Lawrence, 26, did not dispute prosecution claims during the jury-waived trial that he struck Tabag, 41, with a hammer, dismembered his body and loaded the body parts into empty dog food bags before disposing of the bags at a city refuse station in Hale'iwa.

But Crandall ruled that Lawrence's mental illness prevented him from understanding that what he was doing was wrong. She ordered him to be moved from the O'ahu Community Correctional Center within 72 hours to the Hawai'i State Hospital in Kane'ohe, with instructions that he be kept there until he is determined to be no longer mentally ill and not a threat to the community.

Michael Lawrence claims aliens told him to kill 100 people
William Jameson, a state deputy public defender who represented Lawrence, said he sympathized with the victim's family but said he was pleased with the verdict given the severity of Lawrence's mental illness. He said Lawrence was diagnosed as suffering from paranoid schizophrenia.

According to testimony at his trial, Lawrence told mental health experts who examined him that aliens had contacted him and told him to kill 100 people.

"I don't think Michael would have cared one way or another about the verdict," Jameson said. "I am pleased the judge found him legally insane, now he can get the treatment he needs." Jameson said if Lawrence "was not as ill as he was, he never would have committed this crime."

City Deputy Prosecutor Kevin Takata was disheartened by the verdict. He said the facts presented in the case showed that while Lawrence may have been suffering to some degree from a mental illness, he nonetheless "knew exactly what he was doing" when he killed Tabag.

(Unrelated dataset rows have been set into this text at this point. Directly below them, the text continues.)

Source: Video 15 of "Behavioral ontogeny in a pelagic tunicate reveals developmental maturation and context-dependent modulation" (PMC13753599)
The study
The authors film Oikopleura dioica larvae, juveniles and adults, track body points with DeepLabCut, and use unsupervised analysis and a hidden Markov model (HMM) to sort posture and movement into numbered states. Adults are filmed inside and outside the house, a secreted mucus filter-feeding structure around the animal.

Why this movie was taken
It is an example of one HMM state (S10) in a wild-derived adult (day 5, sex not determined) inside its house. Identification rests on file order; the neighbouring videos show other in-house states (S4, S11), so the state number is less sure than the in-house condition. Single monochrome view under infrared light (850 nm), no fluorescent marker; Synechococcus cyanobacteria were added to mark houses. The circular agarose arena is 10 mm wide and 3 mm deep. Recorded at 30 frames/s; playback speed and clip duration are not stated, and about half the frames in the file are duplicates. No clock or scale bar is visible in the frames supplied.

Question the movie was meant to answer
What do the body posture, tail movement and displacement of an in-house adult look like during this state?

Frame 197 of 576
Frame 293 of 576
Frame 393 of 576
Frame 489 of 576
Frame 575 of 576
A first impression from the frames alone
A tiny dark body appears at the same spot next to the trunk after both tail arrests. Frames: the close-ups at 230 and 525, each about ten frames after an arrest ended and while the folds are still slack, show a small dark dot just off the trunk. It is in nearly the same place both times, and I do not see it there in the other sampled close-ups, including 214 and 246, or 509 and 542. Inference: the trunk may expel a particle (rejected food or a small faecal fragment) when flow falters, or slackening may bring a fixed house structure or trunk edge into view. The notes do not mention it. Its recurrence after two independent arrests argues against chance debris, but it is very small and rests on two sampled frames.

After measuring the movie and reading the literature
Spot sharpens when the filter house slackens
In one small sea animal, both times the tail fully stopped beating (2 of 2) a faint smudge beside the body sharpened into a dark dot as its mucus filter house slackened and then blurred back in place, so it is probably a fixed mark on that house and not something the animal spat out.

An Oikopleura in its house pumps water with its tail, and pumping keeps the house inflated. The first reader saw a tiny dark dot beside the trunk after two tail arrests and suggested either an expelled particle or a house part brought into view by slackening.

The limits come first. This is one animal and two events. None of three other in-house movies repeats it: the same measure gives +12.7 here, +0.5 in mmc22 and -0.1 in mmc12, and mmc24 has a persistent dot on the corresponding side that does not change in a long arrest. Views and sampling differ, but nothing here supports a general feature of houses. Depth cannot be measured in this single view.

He said Lawrence backed Tabag's car into the garage to load the body in the trunk, retrieved a bone saw and large knife from his parents' house to dismember Tabag's remains, collected two empty dog food bags to put the remains in and cut the body up along joint areas to make the task easier, all of which indicated a rational thought process on Lawrence's part.

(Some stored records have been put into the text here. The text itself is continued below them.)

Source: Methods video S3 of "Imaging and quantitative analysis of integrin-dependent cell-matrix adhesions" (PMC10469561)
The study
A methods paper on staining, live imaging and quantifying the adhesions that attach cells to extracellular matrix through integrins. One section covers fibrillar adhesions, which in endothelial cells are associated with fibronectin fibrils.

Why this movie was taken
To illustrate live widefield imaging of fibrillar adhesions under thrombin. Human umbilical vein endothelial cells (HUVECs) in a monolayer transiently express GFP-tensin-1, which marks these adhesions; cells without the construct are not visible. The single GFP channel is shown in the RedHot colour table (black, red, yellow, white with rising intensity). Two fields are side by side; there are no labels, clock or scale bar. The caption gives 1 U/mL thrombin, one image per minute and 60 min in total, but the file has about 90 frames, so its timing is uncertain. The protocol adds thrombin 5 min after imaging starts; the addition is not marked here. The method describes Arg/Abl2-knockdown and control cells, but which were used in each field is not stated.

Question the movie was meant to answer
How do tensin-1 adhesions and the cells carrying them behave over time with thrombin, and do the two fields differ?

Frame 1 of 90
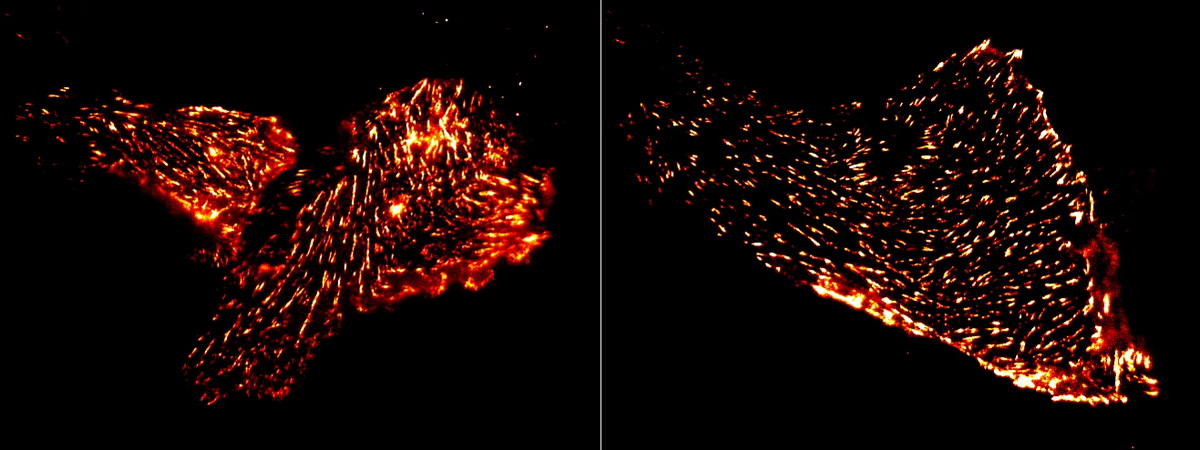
These endothelial cells hold onto their matrix through integrins, and GFP-tensin-1 shows where. Tensin-1 binds β-integrin tails and actin, so it links fibronectin outside the cell to the contractile cytoskeleton within. In other work, fibrillar adhesions arise as actomyosin pulls α5β1 integrins inward from peripheral focal adhesions, stretching fibronectin into fibrils. Thrombin is known to activate PAR1, and through it RhoA, ROCK and myosin II, which contract endothelial cells and open gaps between them. The experiment asks whether these adhesions resist, slide or come apart under that load.

The labelled cells are well spread and anchored across their undersides, probably at baseline because the protocol adds thrombin later. In the left field, at least two expressing cells carry long, roughly parallel adhesions, probably aligned with stress fibres; the larger area, perhaps more than one cell, also has diffuse, ruffled margins that suggest active or overlapping membrane. In the right field, a broad expanse carries shorter, discrete adhesions in sweeping arcs, with tensin-1 concentrated along its edges, where peripheral adhesions probably bear tension. Dark surroundings may hold unlabelled neighbours, so they are not evidence of gaps. Nor can these starting differences be assigned to Arg/Abl2 knockdown.

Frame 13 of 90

"We don't dispute he had a mental illness, but we believe he was able to conform his behavior to the law," Takata said.

He said the prosecutor's office will try to make certain Lawrence is kept at the Hawai'i State Hospital "as long as possible."

"If given the opportunity and the tools, he has indicated that he is going to do this again," Takata said.

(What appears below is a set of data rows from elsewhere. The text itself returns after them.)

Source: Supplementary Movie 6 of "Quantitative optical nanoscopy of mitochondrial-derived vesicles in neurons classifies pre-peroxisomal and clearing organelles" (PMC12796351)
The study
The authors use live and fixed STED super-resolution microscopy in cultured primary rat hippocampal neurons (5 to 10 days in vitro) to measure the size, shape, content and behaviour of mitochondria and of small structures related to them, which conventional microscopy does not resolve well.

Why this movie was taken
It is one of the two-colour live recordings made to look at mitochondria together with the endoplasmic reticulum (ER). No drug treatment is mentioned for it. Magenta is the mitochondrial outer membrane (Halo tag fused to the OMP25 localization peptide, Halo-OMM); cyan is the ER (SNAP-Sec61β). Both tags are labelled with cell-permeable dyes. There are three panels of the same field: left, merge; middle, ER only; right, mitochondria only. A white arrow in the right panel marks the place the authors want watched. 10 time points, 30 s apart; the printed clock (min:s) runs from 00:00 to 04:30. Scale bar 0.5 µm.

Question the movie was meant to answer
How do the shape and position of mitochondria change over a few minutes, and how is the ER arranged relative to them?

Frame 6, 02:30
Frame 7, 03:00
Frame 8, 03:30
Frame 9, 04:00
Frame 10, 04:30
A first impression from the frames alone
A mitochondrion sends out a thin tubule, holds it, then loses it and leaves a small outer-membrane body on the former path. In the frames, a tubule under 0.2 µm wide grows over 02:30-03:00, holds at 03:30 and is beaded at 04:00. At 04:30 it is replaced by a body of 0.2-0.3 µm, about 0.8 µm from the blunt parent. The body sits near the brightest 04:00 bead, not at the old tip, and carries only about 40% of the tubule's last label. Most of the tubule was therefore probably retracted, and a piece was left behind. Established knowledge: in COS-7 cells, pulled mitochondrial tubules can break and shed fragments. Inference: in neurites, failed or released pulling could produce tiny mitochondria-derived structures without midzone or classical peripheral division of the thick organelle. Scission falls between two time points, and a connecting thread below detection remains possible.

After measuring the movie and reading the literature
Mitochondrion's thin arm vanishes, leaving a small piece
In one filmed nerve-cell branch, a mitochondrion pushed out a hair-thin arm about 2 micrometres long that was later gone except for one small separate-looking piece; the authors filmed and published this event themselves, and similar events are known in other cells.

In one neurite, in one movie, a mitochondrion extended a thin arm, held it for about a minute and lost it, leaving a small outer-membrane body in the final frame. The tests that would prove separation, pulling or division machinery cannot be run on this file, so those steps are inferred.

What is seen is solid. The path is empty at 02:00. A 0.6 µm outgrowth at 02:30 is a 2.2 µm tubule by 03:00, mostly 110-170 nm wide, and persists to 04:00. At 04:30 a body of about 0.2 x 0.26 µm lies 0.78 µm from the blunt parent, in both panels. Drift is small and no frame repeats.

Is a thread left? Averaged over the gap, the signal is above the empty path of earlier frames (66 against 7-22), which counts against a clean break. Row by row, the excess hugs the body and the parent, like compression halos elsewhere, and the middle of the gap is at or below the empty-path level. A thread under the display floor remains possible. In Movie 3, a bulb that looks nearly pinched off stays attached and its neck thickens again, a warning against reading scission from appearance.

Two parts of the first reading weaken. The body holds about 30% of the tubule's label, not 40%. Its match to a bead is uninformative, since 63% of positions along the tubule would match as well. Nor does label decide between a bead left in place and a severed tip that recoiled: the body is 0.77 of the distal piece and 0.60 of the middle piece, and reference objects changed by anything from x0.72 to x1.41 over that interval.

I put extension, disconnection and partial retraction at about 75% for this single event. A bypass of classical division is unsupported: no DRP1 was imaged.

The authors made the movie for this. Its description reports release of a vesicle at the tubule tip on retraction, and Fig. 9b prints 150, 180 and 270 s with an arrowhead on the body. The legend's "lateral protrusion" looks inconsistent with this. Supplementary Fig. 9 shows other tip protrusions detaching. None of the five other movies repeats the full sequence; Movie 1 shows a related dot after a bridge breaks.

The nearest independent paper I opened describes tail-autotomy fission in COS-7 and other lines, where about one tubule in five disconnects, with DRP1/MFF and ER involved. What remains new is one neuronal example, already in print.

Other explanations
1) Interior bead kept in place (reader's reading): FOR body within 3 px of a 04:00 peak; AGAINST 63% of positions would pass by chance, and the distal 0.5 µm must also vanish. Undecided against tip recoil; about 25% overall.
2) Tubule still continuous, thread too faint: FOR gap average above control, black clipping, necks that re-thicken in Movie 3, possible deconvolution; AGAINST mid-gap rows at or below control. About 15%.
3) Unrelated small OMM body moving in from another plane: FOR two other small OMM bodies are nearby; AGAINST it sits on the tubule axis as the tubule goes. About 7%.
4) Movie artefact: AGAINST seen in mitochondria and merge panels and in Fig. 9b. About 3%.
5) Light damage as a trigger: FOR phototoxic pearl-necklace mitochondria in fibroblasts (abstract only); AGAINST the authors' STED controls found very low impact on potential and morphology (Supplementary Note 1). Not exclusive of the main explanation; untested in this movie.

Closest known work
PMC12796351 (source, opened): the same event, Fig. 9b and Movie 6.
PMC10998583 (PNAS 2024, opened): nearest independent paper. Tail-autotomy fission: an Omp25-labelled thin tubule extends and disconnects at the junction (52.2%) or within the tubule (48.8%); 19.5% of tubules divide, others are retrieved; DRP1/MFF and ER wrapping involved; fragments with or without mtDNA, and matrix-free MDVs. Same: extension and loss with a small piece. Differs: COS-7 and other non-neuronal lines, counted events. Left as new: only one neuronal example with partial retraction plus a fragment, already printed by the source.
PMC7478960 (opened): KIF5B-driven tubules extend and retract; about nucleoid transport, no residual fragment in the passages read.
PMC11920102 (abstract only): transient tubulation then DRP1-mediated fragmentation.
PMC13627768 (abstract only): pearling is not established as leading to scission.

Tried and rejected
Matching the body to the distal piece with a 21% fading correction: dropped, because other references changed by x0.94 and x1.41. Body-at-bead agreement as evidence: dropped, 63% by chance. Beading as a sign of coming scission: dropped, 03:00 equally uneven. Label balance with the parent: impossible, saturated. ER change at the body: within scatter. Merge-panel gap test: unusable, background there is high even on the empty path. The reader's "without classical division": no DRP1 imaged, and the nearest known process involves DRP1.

In handing down the verdict, Crandall ruled that the prosecution proved beyond a reasonable doubt that Lawrence killed Tabag by hitting him in the head with a hammer and stabbing him in the neck and chest.

But Crandall ruled that Lawrence "lacked substantial capacity to appreciate the wrongfulness of his conduct and to conform his conduct to the requirements of the law."

Defense lawyers who raise the insanity defense have had a difficult time obtaining acquittals. Under Hawai'i law, the defense must prove that it is more likely than not that the defendant is legally insane. Byran Uyesugi's defense lawyers, for example, were unable to convince a jury that he should be acquitted by reason of insanity of murdering seven fellow Xerox employees in 1999. Uyesugi is serving a life prison term without parole.

Dean Yamashiro, state chief deputy public defender, said insanity acquittals in murder trials don't happen often. He said judges and jurors often don't understand mental illness.

"Normal people, people who don't seem to understand, feel that people should be responsible for their actions whether they're mentally ill or not," Yamashiro said.

Another misunderstood fact, he said, is people who are acquitted by reason of insanity often spend more time in the state hospital than those convicted of murder will spend in prison. "It's very difficult to get someone actually released from the state hospital after they have had a murder acquittal based on the insanity defense," Yamashiro said.

Yamashiro cited the 1977 case of Warren Miller, who was acquitted by reason of insanity of sexually assaulting a 20-year-old visitor on Wai'alae Iki Ridge and throwing her off a cliff. Miller, Yamashiro said, is still confined at the state hospital, unable to obtain a conditional release.

Advertiser staff writer Curtis Lum contributed to this report.